В отражении Бутусов увидел над глазами ровные аккуратные дуги бровей. От увиденного на лице Славы появилась тень улыбки.


 — Хоть на человека стал похож, — сказал Дима, глядя, как Бутусов причесывает брови пальцем. — Теперь через недельку повторим.


— Повторим? — спросил Бутусов, убирая зеркало. — Зачем?


— Чтобы снова в чукчу не превратился.


— Сам ты чукча, — ответил Бутусов и кинул в Умецкого подушку. Дима с хохотом повалился на пол и раскинулся на полу. Слава несколько секунд глядел на его расплывшуюся в улыбке физиономию и тоже распластался на паласе.

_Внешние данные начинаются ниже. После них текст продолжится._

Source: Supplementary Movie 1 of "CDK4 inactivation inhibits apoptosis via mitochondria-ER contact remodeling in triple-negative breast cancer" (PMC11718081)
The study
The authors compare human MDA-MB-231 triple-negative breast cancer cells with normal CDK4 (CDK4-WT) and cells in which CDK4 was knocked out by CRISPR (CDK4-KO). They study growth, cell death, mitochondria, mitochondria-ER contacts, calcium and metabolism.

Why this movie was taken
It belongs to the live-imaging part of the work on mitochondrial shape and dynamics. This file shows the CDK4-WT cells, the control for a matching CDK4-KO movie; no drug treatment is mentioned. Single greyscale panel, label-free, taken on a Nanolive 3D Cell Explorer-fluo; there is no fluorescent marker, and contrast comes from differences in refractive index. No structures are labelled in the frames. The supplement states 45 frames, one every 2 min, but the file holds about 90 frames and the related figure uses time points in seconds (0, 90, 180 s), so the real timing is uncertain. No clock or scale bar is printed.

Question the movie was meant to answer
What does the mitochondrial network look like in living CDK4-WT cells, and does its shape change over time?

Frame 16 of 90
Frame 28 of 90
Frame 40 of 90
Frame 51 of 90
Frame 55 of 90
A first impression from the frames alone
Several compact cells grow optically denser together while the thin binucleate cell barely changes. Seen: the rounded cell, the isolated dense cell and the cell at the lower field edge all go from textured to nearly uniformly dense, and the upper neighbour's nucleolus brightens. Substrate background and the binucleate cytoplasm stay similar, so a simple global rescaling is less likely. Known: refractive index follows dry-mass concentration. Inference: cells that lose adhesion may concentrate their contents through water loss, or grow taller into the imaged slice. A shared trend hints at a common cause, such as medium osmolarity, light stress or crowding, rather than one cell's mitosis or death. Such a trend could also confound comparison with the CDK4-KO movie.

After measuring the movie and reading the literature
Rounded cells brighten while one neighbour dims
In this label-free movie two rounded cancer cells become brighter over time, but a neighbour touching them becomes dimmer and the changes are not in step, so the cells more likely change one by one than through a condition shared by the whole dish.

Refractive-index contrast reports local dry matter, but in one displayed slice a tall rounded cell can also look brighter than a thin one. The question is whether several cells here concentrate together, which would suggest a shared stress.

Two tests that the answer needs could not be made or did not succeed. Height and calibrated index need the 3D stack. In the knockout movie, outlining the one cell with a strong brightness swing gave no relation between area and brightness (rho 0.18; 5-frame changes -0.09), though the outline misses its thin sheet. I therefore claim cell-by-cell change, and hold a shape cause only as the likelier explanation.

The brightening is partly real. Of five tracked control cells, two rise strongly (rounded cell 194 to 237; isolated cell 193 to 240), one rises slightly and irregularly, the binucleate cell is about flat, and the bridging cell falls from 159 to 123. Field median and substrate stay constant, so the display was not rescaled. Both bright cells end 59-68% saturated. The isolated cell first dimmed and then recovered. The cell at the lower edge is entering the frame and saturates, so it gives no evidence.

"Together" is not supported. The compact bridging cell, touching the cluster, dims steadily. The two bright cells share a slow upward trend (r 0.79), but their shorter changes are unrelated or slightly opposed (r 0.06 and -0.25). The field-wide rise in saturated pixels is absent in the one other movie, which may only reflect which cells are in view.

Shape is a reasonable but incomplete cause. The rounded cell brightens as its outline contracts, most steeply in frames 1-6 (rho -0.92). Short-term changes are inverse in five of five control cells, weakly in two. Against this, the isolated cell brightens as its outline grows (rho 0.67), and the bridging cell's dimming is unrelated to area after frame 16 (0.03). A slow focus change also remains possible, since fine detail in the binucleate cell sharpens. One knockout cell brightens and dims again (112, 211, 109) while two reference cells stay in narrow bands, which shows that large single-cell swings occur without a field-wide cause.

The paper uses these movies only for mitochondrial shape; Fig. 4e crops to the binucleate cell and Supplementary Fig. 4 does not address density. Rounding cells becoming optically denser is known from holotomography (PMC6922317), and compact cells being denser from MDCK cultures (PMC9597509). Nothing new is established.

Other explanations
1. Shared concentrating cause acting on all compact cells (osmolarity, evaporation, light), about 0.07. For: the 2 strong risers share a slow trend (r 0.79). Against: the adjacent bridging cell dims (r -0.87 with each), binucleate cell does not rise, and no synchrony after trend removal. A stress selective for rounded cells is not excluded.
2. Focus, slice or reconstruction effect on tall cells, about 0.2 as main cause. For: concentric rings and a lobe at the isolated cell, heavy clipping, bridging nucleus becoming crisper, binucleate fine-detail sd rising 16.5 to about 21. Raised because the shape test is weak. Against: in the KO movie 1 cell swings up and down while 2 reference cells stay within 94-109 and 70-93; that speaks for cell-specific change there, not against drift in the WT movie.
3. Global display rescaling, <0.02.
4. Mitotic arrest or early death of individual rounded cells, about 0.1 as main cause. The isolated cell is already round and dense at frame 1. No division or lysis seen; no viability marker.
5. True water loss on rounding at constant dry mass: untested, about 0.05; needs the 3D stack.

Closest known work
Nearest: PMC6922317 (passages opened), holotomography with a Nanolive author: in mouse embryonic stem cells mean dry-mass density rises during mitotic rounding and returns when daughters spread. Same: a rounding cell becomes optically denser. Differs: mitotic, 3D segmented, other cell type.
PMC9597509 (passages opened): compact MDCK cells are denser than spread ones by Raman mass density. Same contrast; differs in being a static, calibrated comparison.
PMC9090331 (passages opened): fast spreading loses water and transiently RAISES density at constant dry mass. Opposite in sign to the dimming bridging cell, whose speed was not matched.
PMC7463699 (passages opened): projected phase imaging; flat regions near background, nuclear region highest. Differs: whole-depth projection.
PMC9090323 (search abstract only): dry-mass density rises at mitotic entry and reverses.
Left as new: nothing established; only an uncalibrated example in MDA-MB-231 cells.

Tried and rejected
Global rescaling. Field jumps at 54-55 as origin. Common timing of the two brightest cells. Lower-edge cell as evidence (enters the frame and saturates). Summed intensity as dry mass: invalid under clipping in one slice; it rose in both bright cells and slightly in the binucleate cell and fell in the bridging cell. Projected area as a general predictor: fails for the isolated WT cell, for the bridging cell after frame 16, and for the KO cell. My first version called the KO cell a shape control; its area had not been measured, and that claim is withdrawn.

Некоторое время они молча лежали, глядя на выключенную люстру. В квартире было тихо, словно каждый из них прислушивался к внутреннему голосу, убеждающему их в том, что лежать рядом друг с другом — самое лучшее, что случалось с ними за последний месяц.


Для ошеломительного успеха «Наутилуса», о котором мечтали оба, Диме и Славе предстояло сделать еще очень многое. Но на один шаг ближе к своей цели они были уже сейчас. Сделать следующие шаги будет куда труднее, но оба упорно верили, что вместе им будет под силу чуть ли не все.